Un ancien diplomate a détaillé samedi une faille flagrante dans la récente menace du président Donald Trump contre l'Allemagne, notant que le sort des troupes dans ce pays européen repose uniquement entre les mains d'une seule personne — et elle ne s'appelle pas Trump.
Le secrétaire à la Défense Pete Hegseth a ordonné vendredi le retrait de 5 000 soldats d'Allemagne, « à réaliser dans les six à douze prochains mois », selon le rapport de Phil Stewart de Reuters.
Cette décision intervient dans un contexte de tensions accrues entre les États-Unis et l'Allemagne, après que le chancelier allemand Friedrich Merz a suggéré que les États-Unis étaient « humiliés » par la guerre en Iran.
En réponse à l'annonce de Hegseth, le ministre allemand de la Défense Boris Pistorius a qualifié le retrait des troupes américaines d'Europe de « prévisible ».
Mais Tom Malinowski, ancien membre de la Chambre des représentants qui a été secrétaire d'État adjoint sous l'ancien président Barack Obama, a remis en question le caractère inévitable d'un tel retrait, soulignant que le texte de la loi sur la défense nationale entrave les efforts de l'administration Trump pour retirer des troupes d'Europe.

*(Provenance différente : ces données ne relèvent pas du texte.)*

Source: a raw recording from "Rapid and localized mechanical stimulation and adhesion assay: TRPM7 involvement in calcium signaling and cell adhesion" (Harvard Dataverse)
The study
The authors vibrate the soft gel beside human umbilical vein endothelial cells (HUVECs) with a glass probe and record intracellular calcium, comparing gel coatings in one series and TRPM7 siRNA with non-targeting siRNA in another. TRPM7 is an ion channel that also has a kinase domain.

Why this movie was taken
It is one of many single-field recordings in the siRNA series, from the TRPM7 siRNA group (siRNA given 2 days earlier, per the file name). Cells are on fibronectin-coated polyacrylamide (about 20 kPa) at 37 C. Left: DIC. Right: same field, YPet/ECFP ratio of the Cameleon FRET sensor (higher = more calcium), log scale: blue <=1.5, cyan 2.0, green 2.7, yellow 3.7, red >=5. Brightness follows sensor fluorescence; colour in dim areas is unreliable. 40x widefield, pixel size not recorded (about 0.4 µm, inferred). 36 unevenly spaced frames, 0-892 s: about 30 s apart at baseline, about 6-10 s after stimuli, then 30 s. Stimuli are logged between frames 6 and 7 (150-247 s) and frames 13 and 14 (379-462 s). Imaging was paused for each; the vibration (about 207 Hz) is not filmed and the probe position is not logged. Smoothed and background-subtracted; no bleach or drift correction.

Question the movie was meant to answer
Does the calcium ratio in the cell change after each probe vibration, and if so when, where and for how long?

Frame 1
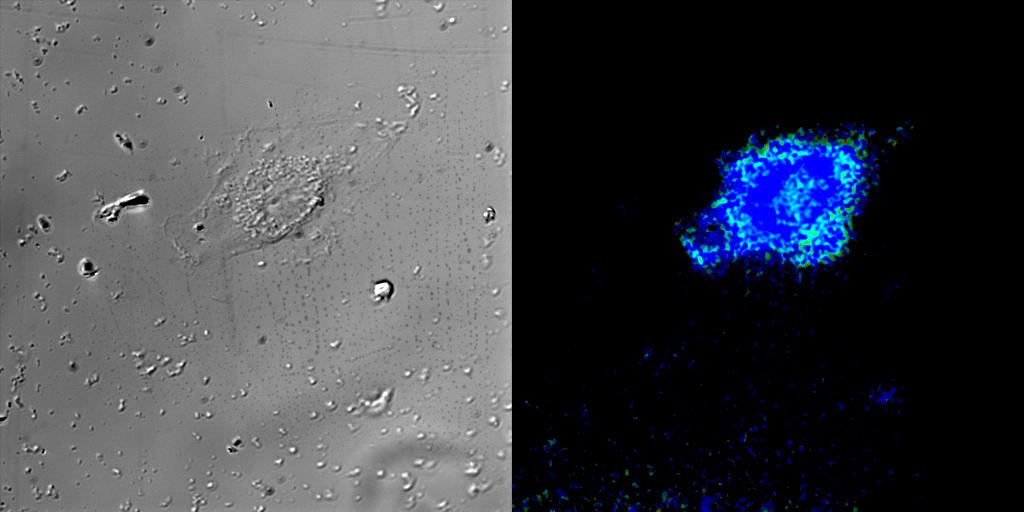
This HUVEC is alone on the fibronectin-coated gel and appears to be at rest, with low cytosolic calcium before any vibration. It is well spread: DIC shows a thick, granular, organelle-rich centre around the nucleus, thin lamellae, and a drawn-out process at one end, so its adhesions are presumably coupling it to the gel.

Endothelial cells normally hold free cytosolic calcium near 100 nM by pumping it out across the plasma membrane and into the ER. In earlier work with gel vibration, HUVECs needed extracellular calcium, stretch-activated channels and actomyosin for a global response, with phospholipase C and IP3 then releasing ER calcium [PMC3203865]. Cameleon reports this because calcium-bound calmodulin folds the sensor, raising FRET from ECFP to YPet. The experiment asks whether this response persists when TRPM7, a calcium- and magnesium-permeable channel-kinase, is targeted by siRNA; the frame cannot show how much protein remains.

The ratio is about 1.7 over the probable nucleus and the outer cytoplasm, and at or below the 1.5 floor of the scale in most of the perinuclear cytoplasm. That modest difference may reflect autofluorescence from the granules or sensor behaviour rather than a calcium gradient. Higher specks along the thin margins are where sensor signal is weakest, so I would not read them as local calcium entry. One frame cannot exclude slow spontaneous oscillations.

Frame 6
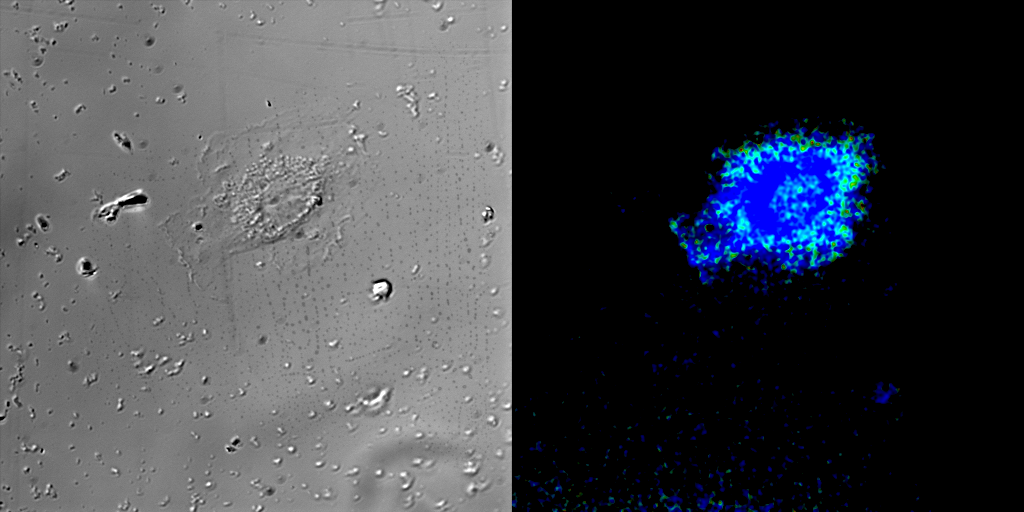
The cell keeps its bulk calcium at rest through this unstimulated period while its edges remodel. The ratio stays near 1.7 over the probable nucleus and outer cytoplasm and at or below about 1.5 around the nucleus, varying by less than 1% overall, with no cell-wide rise or spreading wave. Influx and leak are therefore probably balanced by pumping, although transients shorter than the roughly 30 s sampling could be missed.

The drawn-out process pulls back toward the cell body by some 17 µm, about two thirds of it in the first 60 s, leaving a compact, lumpy tip that keeps drawing in more slowly. A small scrap stays fixed to the gel as the tip moves away, as expected when a retracting cell tears free of an adhesion and leaves membrane behind. Elsewhere the lamellae redraw their outlines, with folds appearing along the margins. Release of tip adhesions under actomyosin tension probably drove the retraction, with actin turnover reshaping the lamellae. TRPM7 has been linked to contractility and adhesion in other cells, yet HUVECs stably silenced for TRPM7 keep their actin fibres organized [PMC10052067], and one cell cannot link this retraction to the siRNA.

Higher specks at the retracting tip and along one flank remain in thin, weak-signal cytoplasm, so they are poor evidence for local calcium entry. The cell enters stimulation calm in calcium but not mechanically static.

« En vertu de la loi sur la défense nationale la plus récente, Trump ne peut pas retirer des troupes d'Europe à moins que le commandant de nos forces sur place ne certifie indépendamment au Congrès que cela ne nuira pas à la dissuasion contre la Russie ni aux opérations américaines au Moyen-Orient, et que les alliés ont été consultés », a écrit Malinowski samedi sur X.
Malinowski a noté que le général Alexus Grynkewich, commandant du Commandement européen des États-Unis (EUCOM), « sera évidemment soumis à des pressions de la part de Hegseth pour le soutenir ».
« Mais les officiers généraux ont également une obligation légale unique de répondre honnêtement aux questions du Congrès », a écrit Malinowski. « Ce sera donc intéressant si le Congrès exerce son contrôle. »
Comme l'a noté Malinowski, aucune gesticulation de Trump ne peut contourner le texte de la loi.
« Curieusement, la loi ne mentionne pas le fait que le président se sente blessé comme facteur justifiant d'éventuels retraits de troupes », a-t-il plaisanté.